Takuji Hamanaka, “Windows in a Foreign Shore” (2019), cut and pasted monochrome woodblock, printed papers, mounted on museum board, 32 x 25 1/2 inches

In addition to reviving a 19th-century woodcutting technique, Hamanaka has expanded the domain of Op Art, complicating what Richard Anuszkiewicz, Bridget Riley, and Julian Stanczak did with pulsating visual effects and sharp graphic contrasts.

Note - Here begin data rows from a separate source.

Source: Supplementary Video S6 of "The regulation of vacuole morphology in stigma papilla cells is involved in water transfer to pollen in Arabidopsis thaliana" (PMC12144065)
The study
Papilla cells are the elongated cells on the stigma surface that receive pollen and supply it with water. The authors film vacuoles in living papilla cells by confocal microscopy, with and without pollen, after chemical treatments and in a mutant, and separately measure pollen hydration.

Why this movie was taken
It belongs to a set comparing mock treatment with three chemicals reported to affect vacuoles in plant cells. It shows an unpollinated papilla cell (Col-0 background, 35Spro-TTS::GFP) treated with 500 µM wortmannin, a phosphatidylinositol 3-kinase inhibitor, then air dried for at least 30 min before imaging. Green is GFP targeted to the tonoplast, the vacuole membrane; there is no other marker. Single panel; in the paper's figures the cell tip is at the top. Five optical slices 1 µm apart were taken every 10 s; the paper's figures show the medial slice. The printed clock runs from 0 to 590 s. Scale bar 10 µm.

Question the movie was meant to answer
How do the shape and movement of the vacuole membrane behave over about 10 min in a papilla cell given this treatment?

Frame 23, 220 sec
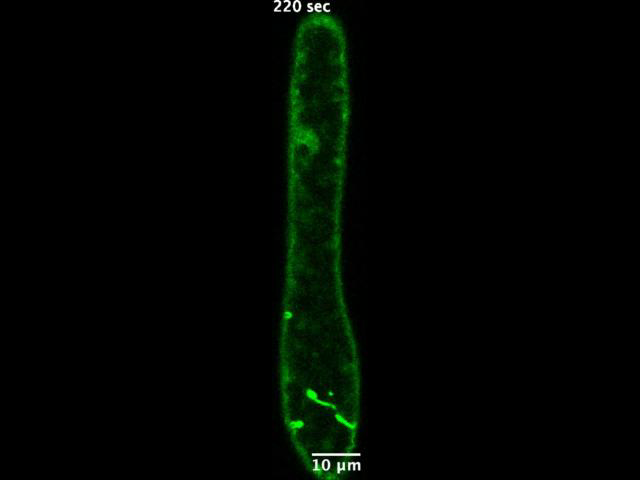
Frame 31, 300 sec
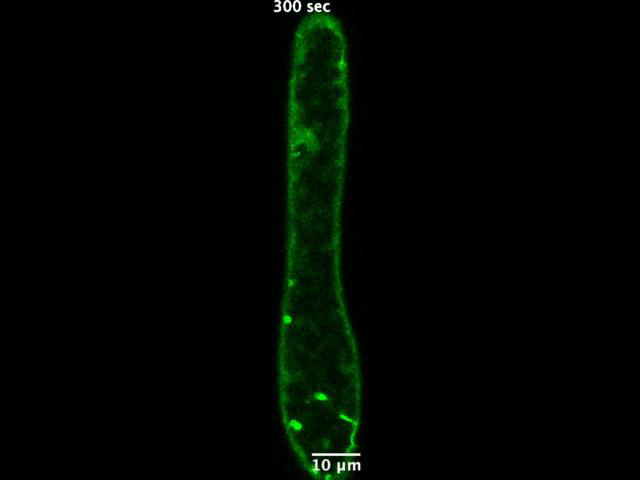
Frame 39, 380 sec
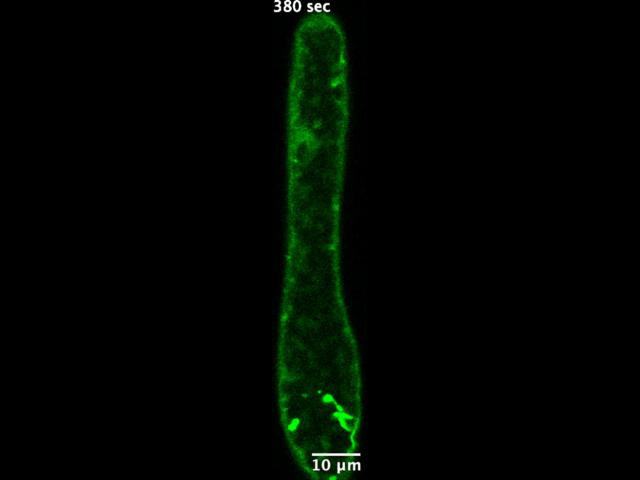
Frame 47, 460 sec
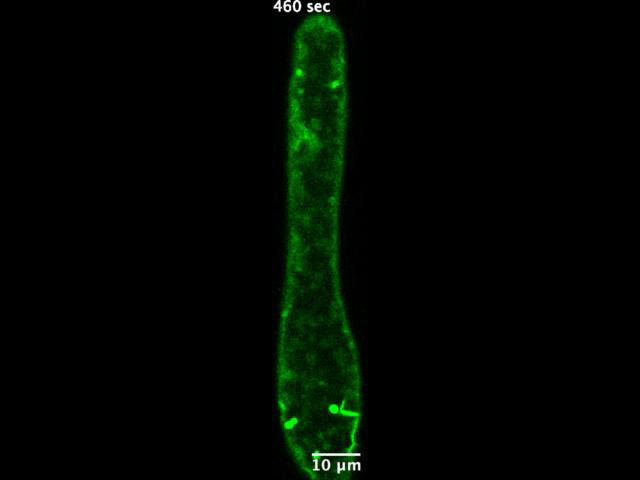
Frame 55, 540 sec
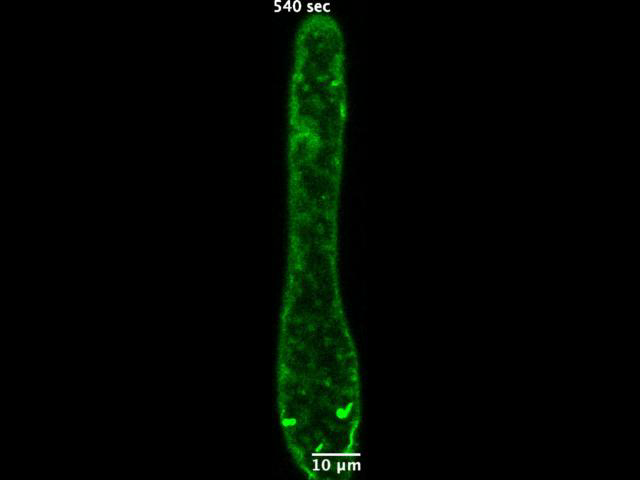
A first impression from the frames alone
The two-lobed tonoplast body appears to make a slow half-turn in one direction, with its lobes trading places. Frames: at 220-230 s the body lies across the lumen, with its hollow, ring-like lobe at the wall and its solid lobe inward. Its axis then points obliquely toward the base (250-300 s), stands upright (330-350 s), leans the other way (380-460 s) and lies across again by about 500 s. That is roughly 180 degrees in about 270 s, with no clear reversal in the sampled frames. At 470 s the hollow lobe appears to be on the lumen side. The notes describe only about 100 degrees and a pivot at the wall. Inference: a lobe swap does not fit a hinge fixed on one lobe. It suggests a body rolling or twisting on a short tether, or carried by local cytoplasmic flow. Free rotational diffusion of a 3 µm body in watery sap should reverse often. The brief upright flip at 550 s, undone by 570 s, shows that the turning is not strictly one-way.

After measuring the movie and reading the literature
A paired membrane blob slowly turns half around
In one drug-treated stigma cell, a pair of joined vacuole-membrane blobs beside the cell wall turned about half a circle in roughly 270 seconds so that its two halves swapped places, but with repeated back-steps and in a way that slow, restrained random wobbling could also produce.

Near the base of one wortmannin-treated papilla cell (1 of 1 filmed at this dose without pollen), a small tonoplast body with a ring-like and a solid lobe sits beside the left wall. The first reader thought it made a slow one-way half-turn, its lobes trading places.

What speaks against that comes first. Ten of 27 steps go backwards, seven by more than 8 degrees, with about 1 degree fitting error. About 151 of the 165 degrees fall within 80 s. Drift against no drift is not significant: p = 0.11 in the reader's window, 0.06 and 0.17 in longer ones; driftless simulations make some equally large 27-step turn 43% of the time. Flow, actin and a tether could not be measured with one colour, one slice and 10-s steps.

The half-turn and swap are nevertheless real. The solid lobe moves from the lumen side at 230 s, through below the ring at 330 s, to the wall side by 480-500 s, visible in raw enlargements. Lobe spacing stays steady, so the turn is mostly in-plane. Near-saturation means identity around 310-390 s rests on continuity.

The mechanical inference is half right. The body turns about a point near its middle, not either lobe, and keeps a constant distance from a wall that itself shifts outward. Compared with a textbook estimate for a free body in water, it turns at least thirty-fold less diffusively, so it is restrained. A short link or thin viscous cytoplasm would do; both are inferred. Weak drive remains possible: angle grows faster than linearly with time, and frames 8-55 are borderline for drift.

No strict repeat was found in five other movies. At 100 uM, one ring swings about a neighbour by some 110-130 degrees, in the opposite sense and within a changing cluster; at 10 uM an elongated basal body keeps its orientation.

The paper shows this cell once a minute (Figs 2e, 4f), calls such structures invaginations, and mentions no rotation in the text, legends or Fig. S2. The nearest paper opened, PMC4411111, already describes tonoplast bulbs of this size, brightness and mobility. What is left is one measured turn in one cell: a restrained, back-stepping half-turn whose direction may be chance.

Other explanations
1. Weak directed turning by cortical flow, actin or an untwisting stalk: about 30%. For: super-linear angular displacement, borderline drift in frames 8-55. Against: reversals, 150 of 165 deg in one 80-s burst, the 550-560 s flip and return, p = 0.11 in the reader's window. Not tested directly. 
2. A single event (one 80-s re-attachment or focus/shape step) rather than continuous turning: compatible with either of the above; favoured over 'slow steady turn' by the burst. 
3. Two vesicles orbiting or different objects crossing one slice: about 5%. Lobe separation is steady and no third object is seen; z slices are not in the file, so not fully excluded. 
4. Lobes exchange brightness instead of position: about 5%. Saturation weakens identity, but the axis itself passes through upright in steps. 
5. Drift or splice: rejected. 
6. Hinge fixed on one lobe: disfavoured.

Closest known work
Nearest opened: PMC4411111 (RBB1 and bulbs; passages opened). Bulbs are 1-10 um, multilayered, bright tonoplast structures, 'highly dynamic in the lumen' and associated with the tonoplast or strands. Same: size, brightness, mobility, attachment. Left as new: angle measured over time of one two-lobed body, a half-turn with lobe swap, in a wortmannin-treated papilla cell. 
PMC3438137 (DMP1-induced bulbs; passages opened): bulbs recognised by size, motility and intensity; no rotation in passages found. 
PMC5181587 (wortmannin, vacuole fusion, amyloplasts; passages opened): wortmannin fuses vacuoles and raises transvacuolar strands; no turning bodies in passages found. 
PMC6901504 (microautophagy in root cells; abstract listing only, not opened). 
The Saito 2002 and Uemura 2002 bulb papers cited by PMC4411111 were not opened, so prior description of turning bulbs cannot be ruled out.

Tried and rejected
Moment-based axis angle agreed in most frames but was contaminated by the wall and crop edge in frames 50-60; the wider two-Gaussian fit replaced it. That fit is unreliable in frames 5-7 (second lobe fell on wall signal), so statistics start at frame 8. Proximity alone swapped identity after frame 57; brightness was used instead. The first comparison script failed and was rerun. The sign-flip test lacks power at the observed drift, so a random-walk-plus-noise likelihood test with 120 bootstraps per window was added: still no significant drift, one window borderline. A steady slow turn is rejected as a description: 151 of 165 deg fall in one 80-s burst. Flow was not measured; z slices are not in the file.

Hamanka’s color contrasts are subtle and each color is a gradation, rather than a solid shape. Essentially, he has taken the primary ingredients of Op (large forms and rhythmic visual repetitions) and turned them into smaller sections and interrupted, gradated patterns. The effect is the opposite of what happens when you look at a crisply colored painting by Riley or Anuszkiewicz. In Hamanaka’s works, the shapes hover between coming into sharper focus and fading from view. Examining the surface, you begin to get lost in the looking. That state of getting lost happens differently in each work.

In “Windows in a Foreign Shore” (2019), the shift between figure and ground never settles into something fixed. The eye keeps moving around the surface, trying to decide whether it is the open tubular parallelograms or the negative shapes inside of them that anchor the composition. Again, Hamanaka pulls off the impossible: he combines repetition and disruption so smoothly that you cannot find the seam between the two. The effect is spellbinding and unsettling. At times, the forms seem to exist in a state of blur. I don’t know of another artist who attains this reverberating visual state.

Takuji Hamanaka is on view at Kristen Lorello (195 Chrystie Street, Lobby (between Rivington and Stanton), Lower East Side, Manhattan) though today.